Изобразив Сергея Павловича у самого края холста в «пол-оборота», Бакст позволяет нам насладиться лицезрением
элегантной внешности портретируемого, а с другой стороны — приоткрывает
пространство дальнего плана и дает возможность рассмотреть интерьер петербургской квартиры.
Там, в глубине освещенного кабинета можно увидеть мольберт и картины на стене, что сразу вызывает цепь ассоциаций: за плечами Дягилева — «Мир искусства», историко-художественная выставка русских портретов в Таврическом дворце, а он, словно выступивший на авансцену, рвется к новой деятельности, его ждут зарубежные театральные триумфы.

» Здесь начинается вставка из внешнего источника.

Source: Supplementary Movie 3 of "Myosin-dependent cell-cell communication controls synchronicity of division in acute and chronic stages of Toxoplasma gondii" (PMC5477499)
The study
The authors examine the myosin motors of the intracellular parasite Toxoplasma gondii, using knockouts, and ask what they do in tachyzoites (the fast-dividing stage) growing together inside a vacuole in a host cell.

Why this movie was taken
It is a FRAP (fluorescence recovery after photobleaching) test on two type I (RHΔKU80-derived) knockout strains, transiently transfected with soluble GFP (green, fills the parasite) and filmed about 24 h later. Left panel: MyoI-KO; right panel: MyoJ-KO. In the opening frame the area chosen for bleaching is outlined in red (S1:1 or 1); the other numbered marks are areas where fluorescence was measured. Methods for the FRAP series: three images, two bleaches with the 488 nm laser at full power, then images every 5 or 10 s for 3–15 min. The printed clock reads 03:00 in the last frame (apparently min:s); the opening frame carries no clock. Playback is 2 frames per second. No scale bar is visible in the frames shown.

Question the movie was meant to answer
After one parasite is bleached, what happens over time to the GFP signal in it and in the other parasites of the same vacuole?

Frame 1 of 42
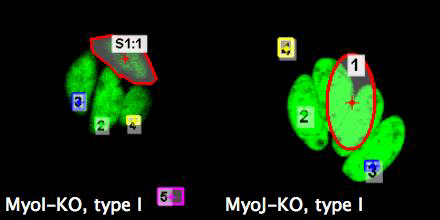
Each cluster is a clone of *Toxoplasma* tachyzoites inside a parasitophorous vacuole, the compartment in which they multiply within the host cell. Each mother builds two daughters internally (endodyogeny). In wild-type vacuoles, other work shows that siblings stay joined at their basal poles through the residual body, a cytoplasmic bridge that lets soluble proteins move between them and is linked to synchronous division. MyoI and MyoJ act at this basal, actin-dependent region, so losing either motor could break the bridge. Bleaching tests this: an open connection should refill the target from its siblings, drawing down their GFP, while a sealed parasite should stay dark and leave its neighbours bright.

Before recovery can be judged, both knockouts hold GFP throughout their cytoplasm, with small dark patches in the MyoJ-KO cells that are probably organelles excluding it. Shared fluorescence does not prove connection, since daughters inherit GFP from a transfected founder. About four MyoI-KO parasites are visible, and the outlined one looks dimmer than its siblings, perhaps from focus, expression or the overlay. The MyoJ-KO target is still bright, consistent with a prebleach state, but its outline covers parts of at least two parasites, so bleaching there may not be confined to one cell. The bridges themselves are not resolved.

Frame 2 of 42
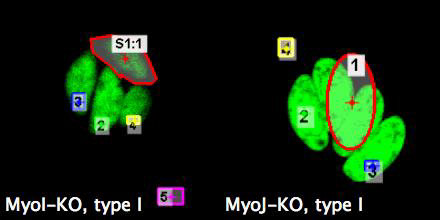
The MyoJ-KO vacuole shows no clear change: it is still at baseline, and no drop in GFP marks a bleach. Its parasites keep their brightness, outlines and positions, so ordinary imaging is not visibly draining their GFP over this step. The dark patches that exclude GFP change only slightly in texture, which could be small organelle movements or a slight focus shift. The MyoI-KO picture is identical to the opening one, probably the same image held, so it says nothing new about whether those siblings are stable or whether the dim outlined parasite is gaining or losing GFP.

This steady state cannot tell sealed parasites from connected ones. If siblings already hold similar GFP concentrations, molecules could cross an open bridge equally in both directions with no net change. Bleaching is needed to create the imbalance that would reveal such exchange.

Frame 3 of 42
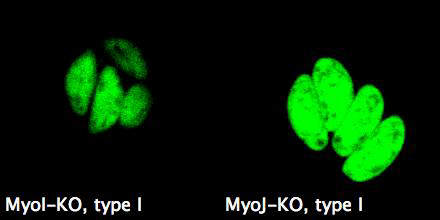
Both vacuoles still appear to be at prebleach baseline. All four MyoJ-KO parasites remain full of GFP, including the two crossed by the bleach outline, so neither has visibly lost its pool. Their signal is near the display maximum, which could hide small later losses from siblings.

With the overlay gone, the MyoI-KO target holds less GFP signal than its three siblings, so the overlay alone did not cause the dimness noted earlier. It may lie partly out of focus or hold less GFP. If its concentration really is lower, that hints at poor exchange, since a freely open bridge should even out a soluble protein. An early bleach cannot be excluded from this frame alone.

A dark gap separates this target from its siblings, but a thin basal bridge could lie outside the focal plane. The MyoJ-KO cells lie closely side by side, and contact does not show that their cytoplasms are continuous.

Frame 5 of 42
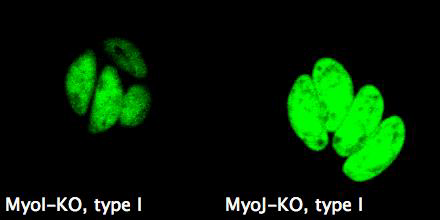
Neither vacuole has visibly redistributed its GFP: the MyoJ-KO parasites all stay full, including those crossed by the bleach outline, so the MyoJ-KO test has not yet begun. The methods describe three images before the bleach, so these movie frames may not match the recorded images one for one.

In the MyoI-KO vacuole, the target remains the dimmest sibling. It looks slightly fainter, but its neighbours also fluctuate, so this is no clear loss. It is not gaining GFP from them either, which fits weak exchange if its concentration is truly lower; a focal difference would look the same.

The larger dark patches in the MyoJ-KO cells hold their places while the finer mottling changes. The patches are therefore probably real organelles or vesicles that exclude soluble GFP, and much of the fine texture is probably imaging noise rather than the organelle movement suggested earlier.

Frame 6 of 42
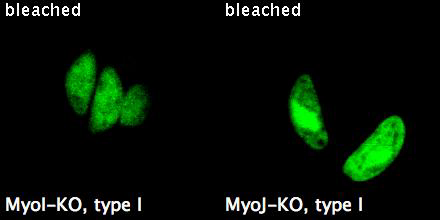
The bleach has now created the imbalance the test needs. The MyoI-KO target has lost its visible GFP while its three siblings keep most of theirs; the smallest loses the most, about 30% against 20%, but one frame cannot separate leakage from stray bleaching or flicker. The target's earlier dimness was therefore a prebleach state. In the MyoJ-KO vacuole the two middle parasites go dark. They are presumably still there, with their fluorophore destroyed.

The outer MyoJ-KO parasites are partly depleted, the one with a small dark organelle at one end strongly. Each keeps a brighter central compartment, probably the nucleus, previously hidden by display saturation. Soluble GFP mixes quickly through cytoplasm but crosses nuclear pores more slowly, so losing cytoplasmic GFP at one place could drain the cytoplasm while sparing nuclear GFP. The drawn outline does not reach the strongly depleted parasite and only grazes the other. Their loss therefore came either from stray bleaching light beyond the outline or from GFP passing into a bleached sibling while the laser was on. These look alike here, so the depletion is not evidence of connection. Refilling of the dark parasites is the informative test.

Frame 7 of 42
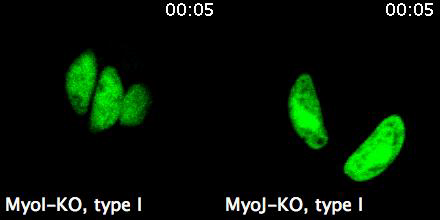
The strongly depleted MyoJ-KO parasite begins to even out GFP within itself, on top of a general rebound, with no visible transfer between siblings. At 5 s on the clock its cytoplasm brightens by nearly 30% at both ends and contrasts less with its bright central compartment; the other outer parasite brightens too. Most of this cannot be redistribution, because the cell's total signal rises by almost a fifth and the MyoI-KO siblings brighten by 12 to 17% at the same step. Some GFP recovering from a reversible dark state, or a dimmer first image, would explain the shared part. The extra gain in the cytoplasm fits nuclear GFP leaking through pores, which a protein this small can do over seconds. A free cytoplasmic gradient should flatten within about a second in so small a cell, so the compartment's persistence supports it being the nucleus, although its saturated signal hides any matching loss.

The two bleached MyoJ-KO parasites stay dark, so they are not plausible sources for this gain. The MyoI-KO target also stays dark, and its siblings show no progressive loss. This fits sealed parasites in both knockouts, but 5 s cannot rule out slow exchange through a narrow bridge.

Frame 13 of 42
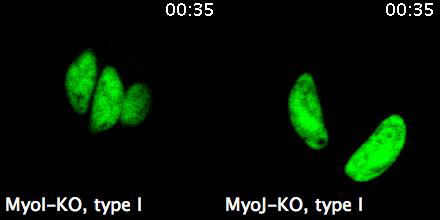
The outer MyoJ-KO parasites keep evening out GFP within themselves, while neither knockout visibly passes any to its bleached siblings. In the strongly depleted parasite, the central compartment fades and its border softens as the surrounding cytoplasm slowly brightens, giving the matching loss that saturation hid earlier. This supports nuclear GFP leaking into the cytoplasm over tens of seconds; recovery from a reversible dark state alone would not drain that compartment. The other outer parasite loses contrast too. A small dark spot near one end of the depleted parasite stays empty, as expected of a membrane-bound organelle that excludes GFP.

After 35 s, the two bleached MyoJ-KO parasites and the MyoI-KO target remain dark, although GFP is clearly mobile inside neighbouring cells. The smallest MyoI-KO sibling stays dim without falling steadily, which argues against continuing leakage. Both knockouts therefore look increasingly sealed, though very slow exchange remains possible.

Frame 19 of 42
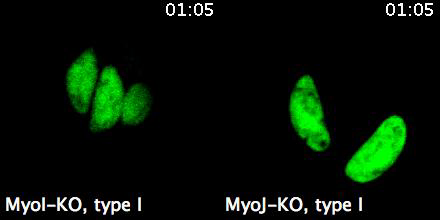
The strongly depleted MyoJ-KO parasite changes its profile while its bleached siblings still receive no visible GFP. From about 55 s a notch appears beside the end carrying the dark organelle, and by 65 s an opposing dent gives a waist that sets off a rounded lobe. GFP fills both sides of the waist, so the cytoplasm has not visibly been cut. At 65 s a thin dark line also crosses the cell near its opposite end. The parasite may be bending or twisting within the vacuole, or tilting through the focal plane; GFP-excluding organelles lying against the cell edge could make the same notches without any bend. Division is unlikely, because endodyogeny builds daughters inside the mother over hours. These changes also complicate reading the parasite's nucleus-to-cytoplasm contrast, which holds nearly steady from 35 s.

All bleached parasites in both knockouts remain dark. Two MyoI-KO siblings dim only slightly and the smallest by about 10%, without any matching gain in the target; imaging or focus could account for that. Another 30 s without refilling strengthens the case for sealed parasites.

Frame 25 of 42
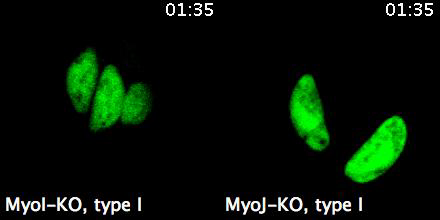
The notched MyoJ-KO parasite keeps its uneven outline: the waist eases at 70 to 75 s, then the notch deepens again from 80 s and is still there at 95 s, beside the lobe. A small dark spot sits in the notch around 85 s, and a dark band near the opposite end becomes clearest at 75 to 80 s and fades by 95 s. Features that come and go at both ends within seconds do not look like cutting or division. They fit tilt or twisting through the focal plane, or GFP-excluding organelles passing along the cell edge, and a simple bend explains them less well.

Its central compartment still outshines the cytoplasm. The contrast stays nearly level until about 80 s, so nuclear exchange may be near its plateau: GFP can look richer in a nucleus than in cytoplasm crowded with organelles that exclude it. The slight further drop by 95 s comes as the outline changes, so tilt could cause it.

Small dark spots become clearer in two MyoI-KO siblings, probably organelles drifting into focus. All bleached parasites remain dark at 95 s, and their siblings show no matching loss, so any exchange in either knockout must be very slow.

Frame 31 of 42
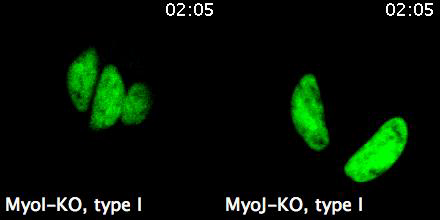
The depleted MyoJ-KO parasite regains a smooth outline beside its lobe, and no bleached sibling visibly refills in either knockout. The notch shallows from 100 s, is gone by 110 s and does not return, so the change was fully reversible, which argues against lasting laser damage. The central compartment loses its sharp border over the same seconds. Its signal comes to match the far end more closely, but it stands out more against the lobe, which dims. Leakage from the nucleus should brighten the cytoplasm at both ends, so this lopsided shift points to the parasite turning or tilting, and the plateau suggested earlier still holds.

In the other outer parasite, GFP-excluding patches sharpen near both ends, the one at its rounded end persisting. These are probably organelles or vesicles moving into focus, since GFP does not fall across the cell.

The MyoI-KO siblings keep their GFP apart from flicker and a few percent of slow dimming in one of them, which the target does not gain. At 125 s, about two minutes without visible transfer leaves only very slow exchange possible, and no unbleached parasite is passing GFP to a bleached one.

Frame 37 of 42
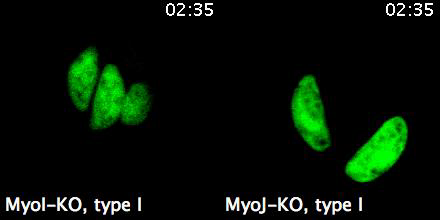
GFP stays where it is: at 155 s no bleached parasite in either knockout has visibly refilled, and the siblings show no matching loss. Both unbleached MyoJ-KO parasites dim together by 7 to 9% at 140 s and then regain much of it, which fits a focus shift rather than GFP leaving. Thirty more seconds without transfer further tightens the limit on exchange.

Within the strongly depleted MyoJ-KO parasite, the central compartment still outshines the cytoplasm and its contrast does not fall further. Nuclear and cytoplasmic GFP may therefore be near a steady partition.

The same parasite reveals two or three small round spots beside this compartment, clearest at 150 s, while the spot near its end stays put. In the other outer parasite, the curved dark patch at the rounded end gives way to a compact spot. These are probably vacuoles or other membrane-bound organelles that exclude GFP, moving within the cell or through the focal plane. The cytoplasm therefore still looks organised and mobile inside, though closed to its siblings.

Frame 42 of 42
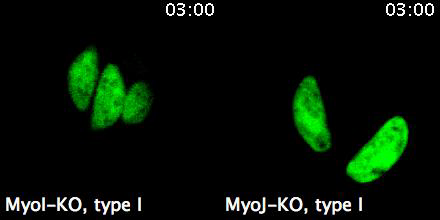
The unbleached parasites in both knockouts end the test as separate GFP pools: at 3 min every bleached cell is still dark, at under 2% of its prebleach signal. Two MyoI-KO siblings have dimmed by roughly a tenth since the first seconds, but a transfer of that size would have lit the target visibly, so imaging loss or focus is more likely. GFP stays mobile within a cell, so the barrier lies between cells. The two bleached MyoJ-KO parasites could still be joined to each other, since neither has GFP to pass on.

The movie has no wild-type control, but in the study's companion recording of the parental strain a bleached parasite regains about half its siblings' signal by 35 s and matches them before 2 min, while its siblings dim. Bleaching does not itself close the bridge there, so closure by laser damage is an unlikely cause here. The outcome fits MyoI and MyoJ each being needed to form or keep an open basal bridge. Other work places MyoI at the residual body and has MyoJ constrict the basal pole (PMC6372287), so they may act differently. A bridge that persists but is blocked would look the same.

The depleted MyoJ-KO parasite keeps its brighter central compartment, consistent with a steady nuclear partition.

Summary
Toxoplasma* tachyzoites in one vacuole are clonal siblings. In wild type, other work shows them joined at their basal poles by a cytoplasmic bridge that passes soluble protein (PMC5375643, PMC6372287). Here each parasite holds soluble GFP, so bleaching tests whether siblings can refill it. Both knockouts are unbleached through frame 5. At frame 6 the MyoI-KO target and the two middle MyoJ-KO parasites go dark. The outer MyoJ-KO parasites are partly depleted, one strongly although the outline does not reach it, so stray bleaching light is likely and loss into bleached siblings during the bleach is not excluded. At 5 s all remaining parasites brighten, in both panels, which is mostly not transfer. From 5 to 35 s the strongly depleted parasite's cytoplasm brightens slightly as its bright central compartment, probably the nucleus, fades and the total stays level, so GFP moves within the cell. Between about 55 and 105 s a notch near one end comes and goes, with a passing dark band near the other end. From 5 s to 3 min no bleached parasite visibly refills. Some siblings dim by roughly a tenth, with no gain in the targets. The parasites therefore behave as closed pools, except that the two bleached MyoJ-KO cells could still be joined to each other.

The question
The bleached parasites do not visibly regain GFP in either knockout, staying under 2% of their prebleach signal, and their unbleached siblings keep most of theirs through 3 min. The movie answers this clearly at the level of visible signal: compare frame 5 (prebleach) with frames 6, 13, 25 and 42. MyoI-KO is the cleaner test, with one target and three bright siblings. MyoJ-KO is less clean because two cells were bleached, the outer two were partly depleted, and display saturation could hide small losses. No wild-type control appears here, but in the study's companion recording a bleached parental-strain parasite reaches about half its siblings' signal by 35 s and matches them before 2 min, and a wholly bleached vacuole stays dark, so recovery there comes from siblings and the bleach does not itself seal the cells. Why exchange is absent is only partly answered. The result fits each motor being needed to form or keep an open bridge, but no bridge is resolved.

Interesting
First, the MyoI-KO target holds about half its siblings' signal before the bleach (frames 3 and 5), whereas the parental-strain target in the companion recording matches its siblings. Unequal GFP would suggest the cells were already isolated. I am unsure, because it may lie out of focus. Prebleach z-stacks with a membrane marker, comparing sibling variation in knockout and wild type, would test this.

Second, the central compartment of the depleted MyoJ-KO parasite stays brighter than its cytoplasm to 3 min. Slow nuclear export followed by a steady partition is likely, with moderate confidence. A nuclear marker, unsaturated imaging and bleaching only the nucleus or only the cytoplasm would test it.

Third, that parasite's notch and the dark band near its opposite end appear and vanish within about 50 s. They could be bending or twisting, a tilt, or GFP-excluding organelles such as the mitochondrion passing along the cell edge. My confidence is low. Fast 3D imaging of cortical and mitochondrial markers in unbleached vacuoles, with and without an actin inhibitor, would help.

Как будто влекомый временем-судьбой отодвинулся темно-синий, почти черный занавес, на котором особенно выразительным кажется обращенное к зрителю чувственное, на первый взгляд, высокомерное лицо «светского денди», «надменного виконта», «чаровника и шармера». Но сквозь маску монументальности и несокрушимой крепости, можно углядеть живые человеческие черты: в уголках жестко-очерченных губ — не то улыбку, не то игру нервов нежности, а в глазах — святую грусть, доброту и, как отмечал Серж Лифарь, неожиданную сентиментальность.
Интимная нота образа усилена присутствием в портрете, преданной своему питомцу, старушки-няни Авдотьи. Она тонкой ниточкой памяти соединяет два далеких берега стремительного потока дягилевской жизни: счастливое детство в Перми и блистательное будущее в Париже. Между ними — 15 лет петербургской жизни.